Proline-Proline-Glutamic acid (PPE) protein Rv1168c of Mycobacterium tuberculosis augments transcription from HIV-1 long terminal repeat promoter

Abstract

Cells of the monocyte/macrophage lineage are shown to play a role in the pathogenesis of Human Immunodeficiency Virus (HIV). The incidence of HIV type 1 (HIV-1) infection is found to be accelerated in people infected with Mycobacterium tuberculosis, but the mechanism by which mycobacterial protein(s) induces HIV-1 LTR trans-activation is not clearly understood.

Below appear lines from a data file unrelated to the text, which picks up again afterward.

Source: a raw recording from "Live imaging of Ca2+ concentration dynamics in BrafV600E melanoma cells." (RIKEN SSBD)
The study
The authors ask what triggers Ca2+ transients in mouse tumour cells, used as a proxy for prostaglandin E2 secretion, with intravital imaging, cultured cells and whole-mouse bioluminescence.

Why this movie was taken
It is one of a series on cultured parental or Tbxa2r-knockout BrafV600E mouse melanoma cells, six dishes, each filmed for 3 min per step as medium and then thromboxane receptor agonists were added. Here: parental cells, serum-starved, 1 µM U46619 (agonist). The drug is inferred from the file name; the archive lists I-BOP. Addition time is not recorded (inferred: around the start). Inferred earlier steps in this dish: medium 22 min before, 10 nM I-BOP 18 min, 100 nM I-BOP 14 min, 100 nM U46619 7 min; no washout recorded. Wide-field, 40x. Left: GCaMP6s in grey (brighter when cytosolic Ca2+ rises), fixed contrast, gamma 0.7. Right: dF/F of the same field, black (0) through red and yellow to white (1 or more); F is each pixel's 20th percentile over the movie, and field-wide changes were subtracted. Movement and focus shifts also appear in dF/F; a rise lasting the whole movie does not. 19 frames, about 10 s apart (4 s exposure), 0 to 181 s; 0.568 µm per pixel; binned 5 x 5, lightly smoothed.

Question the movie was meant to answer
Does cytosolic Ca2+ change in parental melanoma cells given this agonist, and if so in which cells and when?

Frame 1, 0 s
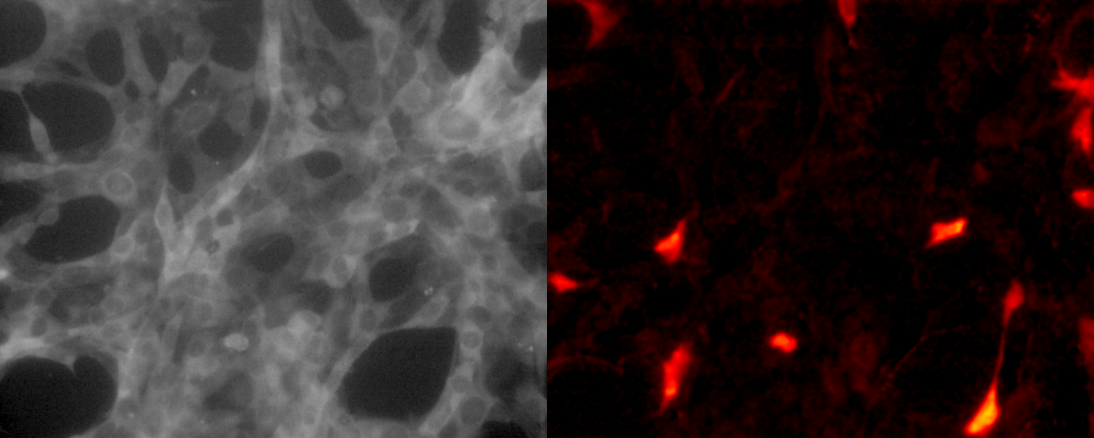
These BRAF V600E mouse melanoma cells form a crowded, partly overlapping sheet with cell-free gaps, some of them crossed or bordered by thin processes. GCaMP6s fills the cytoplasm and leaves many nuclei as dimmer discs, so the signal mainly reports cytosolic Ca2+. U46619 is a stable thromboxane A2 mimic. In other cells its receptor, TP (encoded by Tbxa2r), couples largely through Gq to phospholipase C, whose product IP3 releases Ca2+ from the ER; store-operated entry can prolong the rise, and pumps end it. High Ca2+ can activate cytosolic phospholipase A2, freeing arachidonic acid for prostaglandin E2 synthesis, which is why Ca2+ serves as a proxy here. The test is whether 1 µM agonist drives this pathway, and in which cells.

At the outset, about a dozen cells or cell parts already have raised Ca2+, while most of the sheet is near its own baseline. The active cells are mostly scattered, with several close together at one edge, and one signal runs along a thin process joining two swellings, probably a single elongated cell. This is more activity than the same line shows in two drug-free recordings of other fields, where at most about six sites are raised at once. An early response to this dose is therefore plausible. Activity left over from earlier agonist doses would look the same, and prior exposure may have desensitised receptors in the silent cells.

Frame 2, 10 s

We describe here that the M. tuberculosis PPE protein, Rv1168c (PPE17) can augment transcription from HIV-1 LTR in monocyte/macrophage cells. Rv1168c interacts specifically with Toll-like receptor-2 (TLR2) resulting in downstream activation of nuclear factor-κB (NF-κB) resulting in HIV-1 LTR trans-activation. Another PPE protein, Rv1196 (PPE18) was also found to interact with TLR2, but had no effect on HIV-1 LTR trans-activation because of its inability to activate NF-κB signaling pathway. In silico docking analyses and mutation experiments have revealed that the N-terminal domain of Rv1168c specifically interacts with the Leucine Rich Repeats (LRR) 15∼20 domain of TLR2 and this site of interaction is different from that of Rv1196 protein (LRR 11∼15 domain), indicating that the site of interaction on TLR2 dictates the downstream signaling events leading to activation of NF-κB. This information may help in understanding the mechanism of pathogenesis of HIV-1 during M. tuberculosis co-infection.